The bottom line here is, in my opinion, the following.  The requirements
and design considerations for the air interface are essentially the same
whether it's meant to bridge IP-in-PPP, IP-in-ethernet, IP-in-PPPoE.  The
fundamental design problem in all cases is the following: design an air
interface to efficiently convey IP traffic encapsulated in a thin protocol.
While there are differences in the detailed handling for each
encapsulation, e.g., for the extraction of IP layer QoS markings for use by
the radio resource scheduler, none of them are significant enough at this
point to either rule out or to mandate the use of any particular
encapsulation.

Marc

------- start of forwarded message (RFC 934 encapsulation) -------
From: "Mcginniss, Dave S [GMG]" <david.s.mcginniss@mail.sprint.com>
To: "Marc Goldburg" <marcg@arraycomm.com>
Cc: "Branislav Meandzija" <bran@arraycomm.com>,
   <stds-80220-requirements@ieee.org>
Subject: RE: stds-80220-requirements: 802.1q/p
Date: Fri, 21 Nov 2003 16:27:29 -0600

I am assuming PPPOE

5) Analysis of PPPoE overhead 


   From the PPPoE Informational RFC document, we see that: 


      The Maximum-Receive-Unit (MRU) option MUST NOT be negotiated to a 
      larger size than 1492. Since Ethernet has a maximum payload size 
      of 1500 octets, the PPPoE header is 6 octets and the PPP Protocol
ID 
      is octets, the PPP MTU MUST NOT be greater than 1492. 
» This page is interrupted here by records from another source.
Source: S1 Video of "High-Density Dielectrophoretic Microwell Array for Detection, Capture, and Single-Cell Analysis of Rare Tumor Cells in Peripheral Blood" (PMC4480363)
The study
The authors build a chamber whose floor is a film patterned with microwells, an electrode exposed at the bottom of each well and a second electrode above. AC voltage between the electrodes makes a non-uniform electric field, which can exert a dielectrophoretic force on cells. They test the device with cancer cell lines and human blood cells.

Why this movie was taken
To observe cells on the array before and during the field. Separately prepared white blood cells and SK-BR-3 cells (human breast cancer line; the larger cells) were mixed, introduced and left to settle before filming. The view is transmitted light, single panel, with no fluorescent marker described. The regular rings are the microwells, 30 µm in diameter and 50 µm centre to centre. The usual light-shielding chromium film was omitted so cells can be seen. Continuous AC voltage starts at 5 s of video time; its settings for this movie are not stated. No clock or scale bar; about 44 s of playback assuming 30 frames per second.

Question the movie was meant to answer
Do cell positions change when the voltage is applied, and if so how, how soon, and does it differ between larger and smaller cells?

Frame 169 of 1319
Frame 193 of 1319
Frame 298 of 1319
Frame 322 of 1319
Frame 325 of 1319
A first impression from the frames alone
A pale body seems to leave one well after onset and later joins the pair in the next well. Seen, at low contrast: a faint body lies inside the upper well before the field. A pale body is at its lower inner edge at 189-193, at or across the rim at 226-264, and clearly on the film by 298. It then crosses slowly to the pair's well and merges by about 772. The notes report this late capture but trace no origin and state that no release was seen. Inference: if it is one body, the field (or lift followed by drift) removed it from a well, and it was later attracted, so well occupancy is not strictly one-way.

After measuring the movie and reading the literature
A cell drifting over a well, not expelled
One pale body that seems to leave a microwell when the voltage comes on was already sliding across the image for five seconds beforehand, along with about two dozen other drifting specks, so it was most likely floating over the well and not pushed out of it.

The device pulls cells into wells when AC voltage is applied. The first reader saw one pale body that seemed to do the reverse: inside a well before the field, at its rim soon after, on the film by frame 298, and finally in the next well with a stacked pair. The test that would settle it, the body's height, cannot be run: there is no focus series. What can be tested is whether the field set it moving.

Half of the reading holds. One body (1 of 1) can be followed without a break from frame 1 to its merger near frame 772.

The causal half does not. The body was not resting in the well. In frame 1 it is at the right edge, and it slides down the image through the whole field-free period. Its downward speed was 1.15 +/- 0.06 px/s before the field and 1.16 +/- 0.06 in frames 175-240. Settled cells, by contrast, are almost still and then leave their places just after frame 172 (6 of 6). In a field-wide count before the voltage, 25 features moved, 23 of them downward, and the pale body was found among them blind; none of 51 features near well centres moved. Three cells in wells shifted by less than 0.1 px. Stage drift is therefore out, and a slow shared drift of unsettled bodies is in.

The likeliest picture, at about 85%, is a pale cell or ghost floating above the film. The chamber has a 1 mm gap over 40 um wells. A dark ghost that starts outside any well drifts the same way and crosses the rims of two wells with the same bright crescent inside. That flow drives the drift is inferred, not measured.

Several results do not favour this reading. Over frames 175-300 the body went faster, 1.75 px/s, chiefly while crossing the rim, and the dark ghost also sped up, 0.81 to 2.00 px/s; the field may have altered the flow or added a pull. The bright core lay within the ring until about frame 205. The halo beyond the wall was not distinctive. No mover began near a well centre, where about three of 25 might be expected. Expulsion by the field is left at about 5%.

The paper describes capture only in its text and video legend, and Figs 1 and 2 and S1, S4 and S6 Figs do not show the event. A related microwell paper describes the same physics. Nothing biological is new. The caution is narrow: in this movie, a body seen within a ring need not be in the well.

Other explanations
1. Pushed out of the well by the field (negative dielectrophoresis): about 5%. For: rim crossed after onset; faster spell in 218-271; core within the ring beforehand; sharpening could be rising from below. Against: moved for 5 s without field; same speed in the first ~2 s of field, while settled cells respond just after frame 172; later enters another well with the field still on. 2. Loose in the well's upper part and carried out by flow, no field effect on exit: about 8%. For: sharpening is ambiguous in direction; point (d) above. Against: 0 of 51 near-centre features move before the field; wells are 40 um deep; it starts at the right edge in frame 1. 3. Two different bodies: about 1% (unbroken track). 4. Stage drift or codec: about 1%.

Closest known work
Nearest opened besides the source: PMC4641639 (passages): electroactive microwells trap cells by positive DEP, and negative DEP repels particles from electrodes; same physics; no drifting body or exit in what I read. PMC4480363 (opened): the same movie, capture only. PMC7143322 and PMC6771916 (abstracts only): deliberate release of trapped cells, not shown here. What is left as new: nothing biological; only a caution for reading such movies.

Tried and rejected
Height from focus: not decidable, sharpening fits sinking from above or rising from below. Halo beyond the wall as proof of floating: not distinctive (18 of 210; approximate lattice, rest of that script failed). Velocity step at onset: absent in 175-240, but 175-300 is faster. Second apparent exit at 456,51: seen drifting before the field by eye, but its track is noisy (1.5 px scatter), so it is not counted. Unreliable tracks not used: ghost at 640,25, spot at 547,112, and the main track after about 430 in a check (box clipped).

   This means that PPPoE imposes an overhead of 8 bytes for every 1500 
   bytes of data for as long as the negotiated MTU is 1492 bytes. 8 over

   1500 is thus .53% over overhead on packets that fill up the complete 
   ethernet payload capacity. But if the PPP MTU is negotiated to be 
   smaller, in order to improve the performance of VoIP or real-time 
   gaming applications for example, the overhead becomes drastically
more 
   apparent on smaller packets. For example, the MTU on dial-up modems 
   is usually as small as 256 bytes. With a 256 bytes MTU, PPPoE would 
   thus present an overhead of 3.125%. This number may not be small, but

   this means that a voice packet, would incur a total rountrip delay 
   that is over 6.25% higher than it would be without the overhead of 
   PPPoE. 



David S. McGinniss
Sprint Broadband Wireless Group
Principal Engineer II 
(630) 926-3184
david.s.mcginniss@mail.sprint.com
 
 

- -----Original Message-----
From: Marc Goldburg [mailto:marcg@arraycomm.com] 
Sent: Thursday, November 20, 2003 21:18
To: Mcginniss, Dave S [GMG]
Cc: Branislav Meandzija; stds-80220-requirements@ieee.org
Subject: RE: stds-80220-requirements: 802.1q/p


On Thu, Nov 20, Mcginniss, Dave S [GMG] writes ...

Dave> PPP also increases overhead.

Dave,

Relative to ethernet, I don't believe that this is correct.  PPP adds 2
bytes of overhead to an IP packet.  Standard ethernet adds 14 bytes
(802.3
adds 17), and 802.1Q adds an additional 4 bytes.